The finals days of the semester are here and finals are quickly approaching. Students, faculty and staff are tired and ready for a break, but the past week has caused anxiety for many. Last week, the campus community  experienced two back-to-back bomb threats. While the threats were “non-credible,” UTSA did not communicate to its students in the most effective way.

UTSA received the first of the threats Monday night. Students found out about the situation via social media. The UTSA Office of Emergency Management later sent out an alert informing the community about the bomb threat. In a Snapchat video, students were seen standing around the Sombrilla near the JPL. Even if the threat was described by UTSA PD as “non-credible,” there should have been a greater distance between students and the building in case of an emergency.

It was surprising an official alert from UTSA took so long to circulate; instead, students were sharing and tweeting about the situation. UTSA was also updating students via Twitter. Had I never jumped on Twitter, I would not have found out about the possible emergency. Eventually, the campus sent alerts via email, text message and social media, but it was much later and felt like forever after the incident was reported on social media. The university alert system did not deliver the message about the incident in a timely manner.

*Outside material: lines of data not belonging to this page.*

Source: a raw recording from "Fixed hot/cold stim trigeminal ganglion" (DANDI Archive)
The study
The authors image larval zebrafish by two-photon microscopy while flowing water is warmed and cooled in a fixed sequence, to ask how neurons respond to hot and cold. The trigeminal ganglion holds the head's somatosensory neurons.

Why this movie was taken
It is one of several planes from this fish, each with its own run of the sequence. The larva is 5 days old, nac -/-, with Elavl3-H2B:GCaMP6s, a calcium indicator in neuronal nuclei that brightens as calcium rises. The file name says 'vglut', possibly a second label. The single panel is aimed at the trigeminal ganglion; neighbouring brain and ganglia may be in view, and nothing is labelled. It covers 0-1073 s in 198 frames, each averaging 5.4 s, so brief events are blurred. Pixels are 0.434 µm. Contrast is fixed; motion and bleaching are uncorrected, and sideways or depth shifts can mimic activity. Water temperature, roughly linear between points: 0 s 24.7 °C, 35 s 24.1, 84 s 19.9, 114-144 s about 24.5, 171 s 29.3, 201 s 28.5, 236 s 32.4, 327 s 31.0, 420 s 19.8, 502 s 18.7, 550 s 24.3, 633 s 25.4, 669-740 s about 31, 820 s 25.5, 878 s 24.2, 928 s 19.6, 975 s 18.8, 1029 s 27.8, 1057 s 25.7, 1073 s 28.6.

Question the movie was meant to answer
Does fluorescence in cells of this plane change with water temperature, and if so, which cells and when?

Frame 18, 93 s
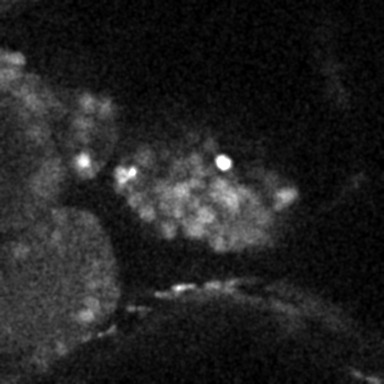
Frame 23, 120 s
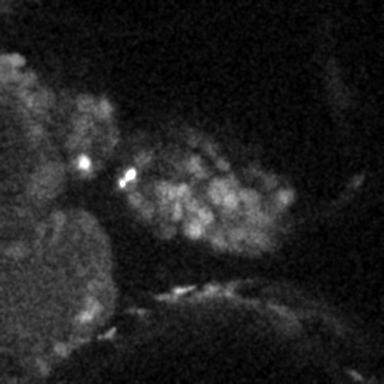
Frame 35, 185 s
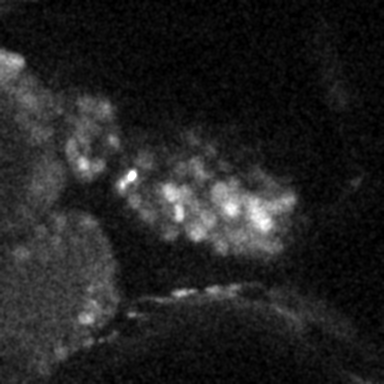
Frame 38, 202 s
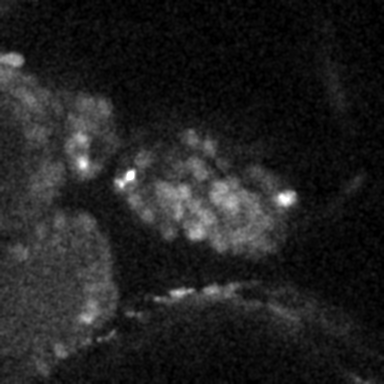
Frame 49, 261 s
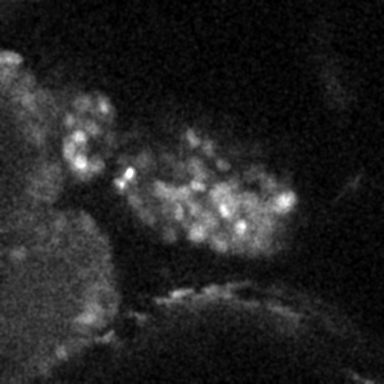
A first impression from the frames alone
One trigeminal neuron brightens in all four coolings, from very different starting temperatures. Seen: the same nucleus, within about 1 µm, brightens at 60-103 s, from 349 s through most of the second cooling, at 773-795 s and at 893-904 s. Onset is near 29-30 °C from warm water and 22-23 °C from about 24 °C, while most neighbours stay level. It is intense near 25 °C while cooling (381 s) but quiet near 24.5 °C after rewarming (120 s, 561 s). Inference: it signals cooling relative to recent temperature, through adapting endings, rather than a fixed cold threshold. How cold is encoded in larval zebrafish trigeminal neurons is less settled than heat.

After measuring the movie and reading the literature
Fish head neuron signals cooling, not coldness
In one young zebrafish, a sensory nerve cell of the head brightens in four of four coolings, from about 31 °C and from about 24 °C, and is mostly dim when the water holds steady or warms; four such cells were found among 343 measured spots, in two of three fish.

The decisive experiment, equal cooling ramps from several baselines at several rates, is not in this dataset, and no calcium-independent label is available. Adapting endings, the mechanism the first reader inferred, therefore stay untested.

What is seen: one trigeminal nucleus brightens in 4 of 4 coolings, within about a pixel of the same place. Half-rise comes at 21.3, 28.0, 29.3 and 22.0 °C, after drops of 2.0 to 3.3 °C. At 22.5-26.5 °C it is 0.12 when steady and 0.09 when warming, once the decay of the first response is left out. During cooling it is 0.87 in the second ramp but only 0.24 in the third and 0.18 in the first and fourth, so this contrast rests mainly on one ramp.

Against a clean reading: 16 of 69 active frames fall outside the coolings, including a burst on the 31 °C plateau; the second response begins gently before the fast ramp; the third fades while cooling continues.

Could processing have made it? Each frame averages 5.4 s, which blurs bursts but cannot make rises lasting tens of seconds in one nucleus. Saturation clips peaks; leaving those frames out keeps the result. Drift does not explain it: focus-matched frames are bright (0.84) or dim (0.12). The movie is the whole recording, not an excerpt.

With parameters chosen without the tested block, cooling rate explains 52 % and an adapting baseline 52 %, while cold thresholds explain 1-10 %. Rate beats threshold in all four cells that pass, but the adapting model fails in one of them, and in another unless saturated frames are dropped. Sensitivity to falling temperature is thus supported; adaptation is not established.

Four of 343 regions pass both the four-cooling screen and r>0.7 with cooling; none do in any of 31 time-shifted versions. They lie in three planes of this fish, which may share cells, and in fish 81. None pass in same-fish plane 4 or in fish 47, so two of three animals. Passing cells differ: one in plane 0 barely responds to the third cooling and fits cooling combined with coldness better.

The nearest paper opened, PMC4591370, describes mouse corneal cold endings as detectors of temperature change that adapt and fall silent on rewarming; PMC5492152 has a dynamic cold fibre in mouse skin. What is left is the larval zebrafish ganglion case. I did not find the paper behind this dataset, which may report it. The finding is real, sensible and of a known kind.

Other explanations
1. Fixed cold threshold: about 4 %. Predicts silence at 28-29 °C and sustained signal near 19 °C. The cell is at half-rise at 28.0 and 29.3 °C and falls to 0.25 at 440-470 s; nested fit 0.01-0.10. For: the two strongest brief peaks in C4 are at 22 and 19 °C.
2. Focus or sideways drift tied to temperature: about 3 %. The y-shift follows temperature (r=-0.42) but hardly the cell (0.09); focus-matched frames can be bright or dim.
3. Direct temperature effect on the indicator: about 1 %. Would be shared by all nuclei and follow absolute temperature; it does not.
4. Spontaneous bursts coinciding with coolings: about 5 % as the whole explanation. Against: 4 of 343 regions pass both tests, 0 in any of 31 shifts. For: 16 of 69 active frames are off-cooling, so some spontaneous activity is likely added; nucleus (181,198) shows how bursts can pass the simple screen (r=0.29).
5. Flow, touch or movement linked to cooling: about 7 %. Flow and behaviour are not in the movie, so this is not testable.
6. Rate detector against adapting baseline: inside the main account, undecided for the main cell (0.52 against 0.52).

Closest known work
Nearest opened: PMC4591370 (passages), a model with recordings of mouse corneal cold nerve endings. It states that such endings detect temperature changes rather than temperature itself, burst on cooling, fall silent on rewarming and adapt through TRPM8 desensitisation. Same: response to cooling, silence on rewarming. Differs: mouse cornea, spikes, -0.6 to -1.2 °C/s. Left as new: single nuclei in larval zebrafish trigeminal ganglion, at about -0.1 °C/s, from two starting temperatures.
PMC5492152 (opened, passages): mouse skin cold fibres, including a dynamic type with only 23 % static response and threshold near 30-32 °C. Same: phasic, starts warm. Differs: mouse skin.
PMC9408333 (opened, passages): zebrafish gluk2 knockout; says fish rely on trigeminal and dorsal root thermal receptors. No single-cell recording in the passages read.
PMC4558426 (not opened; abstract opening): ant antenna, two cold-sensitive neurons coding different thermal parameters. Differs: insect.
From memory only, not read: earlier larval zebrafish heat studies with trigeminal cells rising or falling with heat.

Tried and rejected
First registration script failed on a library argument; replaced. Fixed-threshold, step-threshold and warming models rejected. Adapting baseline as the better model: not upheld; it equals rate in the main cell and fails in plane 0 and, with saturated frames, in fish 81, although it beats rate in plane 0 nucleus (149,211), 0.73 against 0.54. That nucleus has r=0.87 with cooling but is not in the four-cooling screen list. A rate-times-cold model was worse for the main cell (0.53 against 0.62) and better for plane 0 (160,276), 0.79. A stereotyped edge position was dropped: edge-distance percentiles 0.19-0.48. Nuclei (181,198), (196,284), and plane 2 (153,204) and (201,282) rejected as clean cooling cells because of activity at other times. Drift and focus rejected.

Tuesday night, there was a second threat; this time the MH was the target. While it felt that this incident was reported sooner, Twitter was the first platform to break the news to community members.

The messages sent each night were different. The message from the JPL stated, “JPL evacuated due to bomb threat, believed to be non-credible. Once PD clears JPL, building will reopen.  Updates on Twitter @UTSA,”  versus the more serious MH alert, “Bomb threat reported in the MH Building. Please avoid the MH Building until further notice. More info to be posted at the Campus Alerts website at” The two messages convey different attitudes about the bomb threats. Was one threat more credible than the other?

All threats should be taken seriously. While UTSA responded, the alert system the university used to communicate was not effective. Social media is useful because students can send out information, but the risk of being misinformed can create chaos within the student body.

Scrolling through tweets, some students cracked jokes about the situations, but others were worried and confused as to why they had not received an alert from UTSA. While social media was a key player in keeping the community up to date, there are students, staff and faculty members who do not have a Twitter account. According to the UTSA campus alert website, “UTSA has an advanced emergency notification system to send alerts via text or voice and email to students faculty and staff.”  Some students report never receiving an email or a text message.

Wednesday, after the MH threat, President Reyes responded with a message urging the community to remain vigilant and continue their everyday routines.

Reyes’ message stated, “At times like this, I urge you to remember, hatred wins when we live in fear. I refuse to let either one determine what we do as a university.” His response was reassuring, but it does not address the fact that students and staff were not alerted in a timely manner.

UTSA has “extensive safety protocols… in place and countless individuals work tirelessly to ensure that your experiences at UTSA are good ones,” Reyes’ message stated, but nothing was said about that failure of communication.

“Our emergency notification system enables us to rapidly send notifications to all registered students, faculty, and staff in the event of an emergency,” states ASAP, but is there a way to get the notification out to everyone, even if they are not registered? Whether the issue was preparedness or there was a snag in the chain of communication, there must be a way to effectively warn students about potential emergencies. Blackboard Learn is able to notify students immediately when a grade is posted, why can’t students receive the same speedy information regarding potentially dangerous situations?

Threats are inevitable; therefore, it is important to have reliable communication between UTSA, students and staff to avoid surprise and panic in serious situations. With recent events, UTSA needs to re-evaluate its communication methods to ensure all future alerts are sent in a timely manner and received immediately.